Each modified electrode was incubated with different concentrations of their specific proteins (0.1 pg/ml to 10 ng/ml for GAA), (0.1 pg/ml to 2 ng/ml for GBA) and (0.1 pg/ml to 2.5 ng/ml for GALC) in PBS pH 7.4. The electrodes were then washed with PBS pH 7.4 and then measured in redox system of Fe(CN)6−3/−4 using SWV. For selectivity experiments, electrodes were incubated with 0.5 ng/ml of their other non-specific proteins, followed by measuring the signal. To calculate the sensor’s signal, the percentage of decline in the SWV peaks obtained before and after protein binding to the antibodies was utilized and calculated as ((i° − i)/i° %), where (i) indicates the current after incubation with the proteins, and (i°) is the current measured before incubation at the control concentration of zero.

Application of GAA, GBA and GALC immunosensors in human serum

Human serum (from male AB clotted whole blood, Sigma Aldrich, Canada) was diluted 1:100 with PBS pH 7.4, divided and spiked with 10 ng/ml of GAA, and 1 ng/ml of GBA and GALC, each was incubated on the chip for 30 min at room temperature and then washed with PBS pH 7.4. SWV was then measured for each spiked sample and recovery % was obtained. Results were compared with commercial ELISA kits for each protein.
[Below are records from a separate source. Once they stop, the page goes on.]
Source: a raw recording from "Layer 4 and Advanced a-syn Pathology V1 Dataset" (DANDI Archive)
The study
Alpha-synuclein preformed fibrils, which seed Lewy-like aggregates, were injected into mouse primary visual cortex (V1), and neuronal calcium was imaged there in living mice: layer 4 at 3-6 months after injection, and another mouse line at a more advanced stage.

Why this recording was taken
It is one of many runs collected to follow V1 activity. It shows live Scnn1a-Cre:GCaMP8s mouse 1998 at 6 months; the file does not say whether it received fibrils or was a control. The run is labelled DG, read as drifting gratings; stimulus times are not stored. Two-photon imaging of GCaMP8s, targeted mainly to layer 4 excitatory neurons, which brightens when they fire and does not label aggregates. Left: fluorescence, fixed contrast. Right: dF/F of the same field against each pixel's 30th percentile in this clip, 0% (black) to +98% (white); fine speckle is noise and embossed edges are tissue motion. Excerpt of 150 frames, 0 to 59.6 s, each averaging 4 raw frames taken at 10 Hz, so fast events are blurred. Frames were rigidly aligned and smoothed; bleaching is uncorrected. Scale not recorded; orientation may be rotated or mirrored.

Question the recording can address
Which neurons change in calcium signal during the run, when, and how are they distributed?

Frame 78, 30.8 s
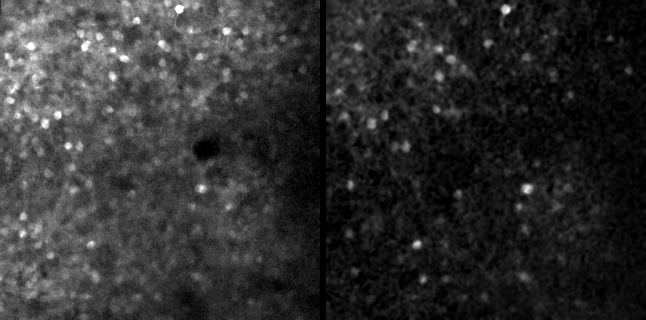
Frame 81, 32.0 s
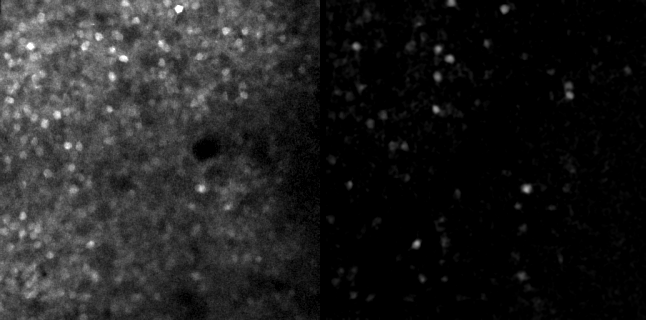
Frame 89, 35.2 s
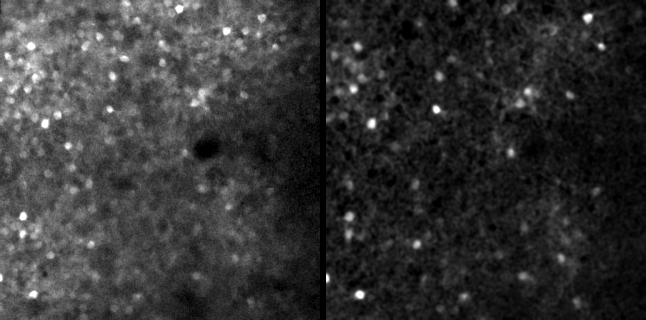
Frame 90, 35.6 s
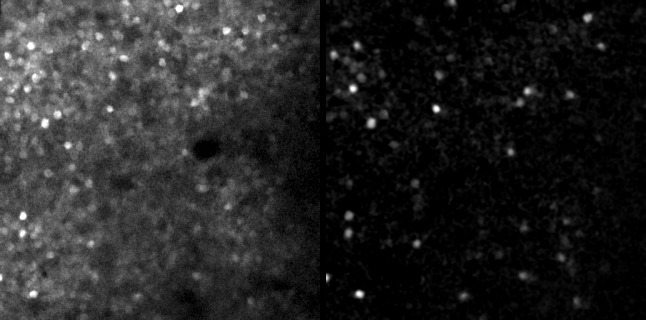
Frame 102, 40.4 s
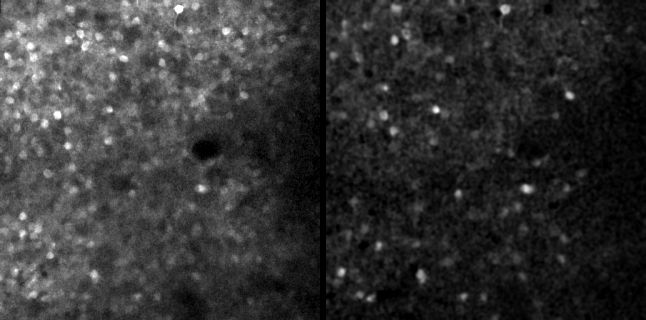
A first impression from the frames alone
Much of one scattered ensemble returns 8 s later, after a different set fires in between. Seen: in the close-ups at 30.8 and 38.8 s, about eight sites match one for one: two left-hand neighbours, the left-central core soma, the lower-left soma, one mid-field soma, the strong soma below the vessel and two fainter cells under it. Three of these stay on or nearly so in between. The below-vessel soma and its two fainter companions are largely absent or weak at 34.0-35.6 s, when cells above and beside the vessel are active, and then return together. The set is still recognisable at 40.4-40.8 s. The notes stress turnover and do not report this repeat. Inference: a stimulus may have repeated two 4 s cycles later, or a coupled ensemble may have been reactivated; a return to the same focal depth is also possible. The sites were picked by eye after looking, so chance overlap must be measured.

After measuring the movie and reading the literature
Part of a scattered cell group fires again
In one recording of mouse visual cortex, 28 of the 66 scattered neurons that lit up at about 30 seconds lit up together again about 7.3 seconds later, roughly twice as many as chance predicts, while the burst in between shared cells only at chance level; what made them return is not known.

Layer 4 neurons in mouse visual cortex respond to gratings, so cells with shared tuning should light up together whenever a suitable grating returns. The first reader saw a scattered set of cells at 30.8 s come back at 38.8 s with other cells active between. The test that would name the cause, alignment to the stimulus log, cannot be run: no log is stored.

A partial return is seen. Among 304 active cells, 66 step up at 30.4 s and 28 of these step up again at 37.6 s, where 15.3 are expected given each cell's event count and each burst's size. This exceeds a correction over all 91 pairs of bursts and holds in eight analysis settings. The burst between shares only chance numbers with either. Persistence explains 10 of 26 shared cells in the stricter set, yet 18 of 43 non-persistent cells still return (p 0.001). The cell below the vessel goes 0.85, 0.08, 0.97 dF/F.

Several results narrow the claim. Fewer than half of the first group returns. A fixed-clock analysis did not pass correction (13 cells versus 8.2), nor did the shift-based movie-wide test. Members already fire at 26.4 s, and the 18 cells shared by 26.4 and 30.4 s recur not only at 37.6 s (11 of 18) but also near the start of the clip (10 of 18 at frame 7, 8 at frame 16). The 38.8 s return is thus one of several. The delay is 7.3 s, not 8, and the likeness at 40.4 s is partly decay.

Could processing have made it? Averaging four raw frames blurs onsets to 0.4 s but cannot choose the same cells twice. The excerpt covers 60 of 150 s, so it limits how many returns are seen. A single optical plane is the real weakness: overlap correlates with a texture-based depth proxy (rho 0.40), and adjusting for it drops this pair to rank 7 of 91. The proxy may contain activity, and non-responding cells hardly change, so I think focus is a minor contributor.

A repeated or similar grating is my best guess (about 60%). A 4 s rhythm appears in 4 of 5 grating runs and not in the spontaneous run. But this pair's lag misses two cycles by 0.7 s, and distant repeats occur in 3 of 4 other grating runs and also in the one spontaneous run. Internal reactivation is therefore not excluded. Treatment is unknown, so nothing bears on synuclein.

The nearest work read, PMC11015011, already describes repeated V1 ensembles during gratings in layer 2/3. Only the layer 4 instance is new, and it is ordinary.

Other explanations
1. Internally generated or state-driven reactivation. Test needed: stimulus log, running or pupil record; none available. For: lag off the 4 s clock, three events within 12 s, one repeat in the spontaneous run. Against: closeness to the grating rhythm. About 22%.
2. Focal depth. Test run, mixed. For: overlap correlates with quiet-pixel texture similarity over 91 pairs (rho 0.40), and adjusting for it weakens the pair to rank 7 of 91. The texture measure may itself carry activity. Against: lateral shifts within 0.5 px; texture match 77/95 is 0.028, rank 15 of 91; 77/95 non-responders step 0.024 and 0.012 vs 0.31 and 0.28 in shared cells (groups chosen by response, so partly circular); fast-rise, slow-decay traces. About 9% as main cause.
3. Persistence. Explains 10 of 26 shared cells, not the 18 of 43 non-persistent cells that return. About 3%.
4. Chance plus selection by eye. Beats correction over 91 pairs in eight settings, but not in the fixed-clock version. About 6%.

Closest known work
Nearest: PMC11015011 (passages read): mouse V1 layer 2/3, random repetitions of gratings in eight directions; statistically significant repeated population patterns encode orientation. Same: a scattered group repeatedly activated in a grating run. Differs: layer 2/3, stimulus times known, many repeats. What is left as new here is only an instance in a layer 4 line.
PMC8376248 (passages read): V1 layer 2/3 ensembles in spontaneous and evoked activity, Jaccard similarity and shuffles, recurring over weeks. Same: recurrence beyond shuffle, also without changing stimuli. Differs: layer, stimulus log.
PMC7092962 (passages read): about 90% of layer 4 cells respond to gratings. Supports the tuning account; the passages read do not analyse ensemble repeats.
PMC8643497 (passages read): striatal alpha-synuclein fibrils, somatosensory layer 2/3, raised activity and synchrony. Differs in area, layer, question.
PMC6971207 (passages read): Scnn1a-Cre layer 4 calcium imaging with gratings; plasticity with familiarity, not ensemble recurrence.

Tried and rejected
Frame-by-frame similarity with circular shifts: quiet frames correlate spuriously and the shift null does not keep population bursts; under these nulls the target (z 7.1) did not exceed the movie-wide null maximum (95% at 11.8), though it did exceed the null maximum for lags of 15-25 frames (5.6). Fixed-cycle windows gave the weaker results listed above. Peak-aligned windows with margin-preserving swaps were adopted after these, so the choice of method was not blind; as a working check they also detect the 81/110 pair in 16238885 (11 cells vs 2.0, z 6.0). Matching the sister run 16239389 to this field gave a weak peak (0.22) and was not pursued. The lag-modulo-cycle test returned no value for two pairs near the clip edge (7/24 here, 5/51 in the spontaneous run).

ELISA for GAA, GBA and GALC in serum

Triplicates of ELISA were performed for GAA, GBA and GALC in accordance with the manufacturer’s protocol. Primarily, the standards and spiked diluted serum samples were incubated in the antibody precoated wells at 37 °C for 1 h (GAA and GBA) and 2 h (GALC). After washing, 100 μl of Biotin-conjugated secondary antibodies were incubated in the wells for 1 h at 37 °C. Wells were washed and then incubated with 100 μl of streptavidin–Horseradish Peroxidase (HRP) complex at 37 °C for 1 h (GALC) and 30 min (GAA-GBA). Next, 100 μl of 3,3′,5,5′-Tetramethyl-benzidine (TMB) substrate solution were added to the wells and incubated for 10–20 min, then stopped by adding 50 μl of sulfuric acid stop solution. Readings were taken at 450 nm using a microplate reader.

Conclusion

In conclusion, a novel multiplexed label-free electrochemical immunosensor was successfully developed for the quantification and simultaneous detection of acid α-glucosidase (GAA), β-Glucocerebrosidase (GBA) and galactocerebrosidase (GALC) for the early detection of LSD diseases; Pompe, Krabbe and Gaucher. This rapid multiplexed sensor was fabricated on AuNPs-modified carbon printed array electrodes. It showed higher sensitivity and lower LOD than commercial ELISA kits. The immunosensor showed very good specificity for each analyte against the other, and a very low LOD of 0.12 pg/ml (1.5 fM) for GAA, 0.31 pg/ml (5.19 fM) for GBA, and 0.18 pg/ml (2.25 fM) for GALC, indicating the high sensitivity of the immunosensor at the femtomolar level, respectively. Very good recovery percentages when measured in spiked human serum, which confirms its possible applicability in POCT for the early diagnosis of LSDs.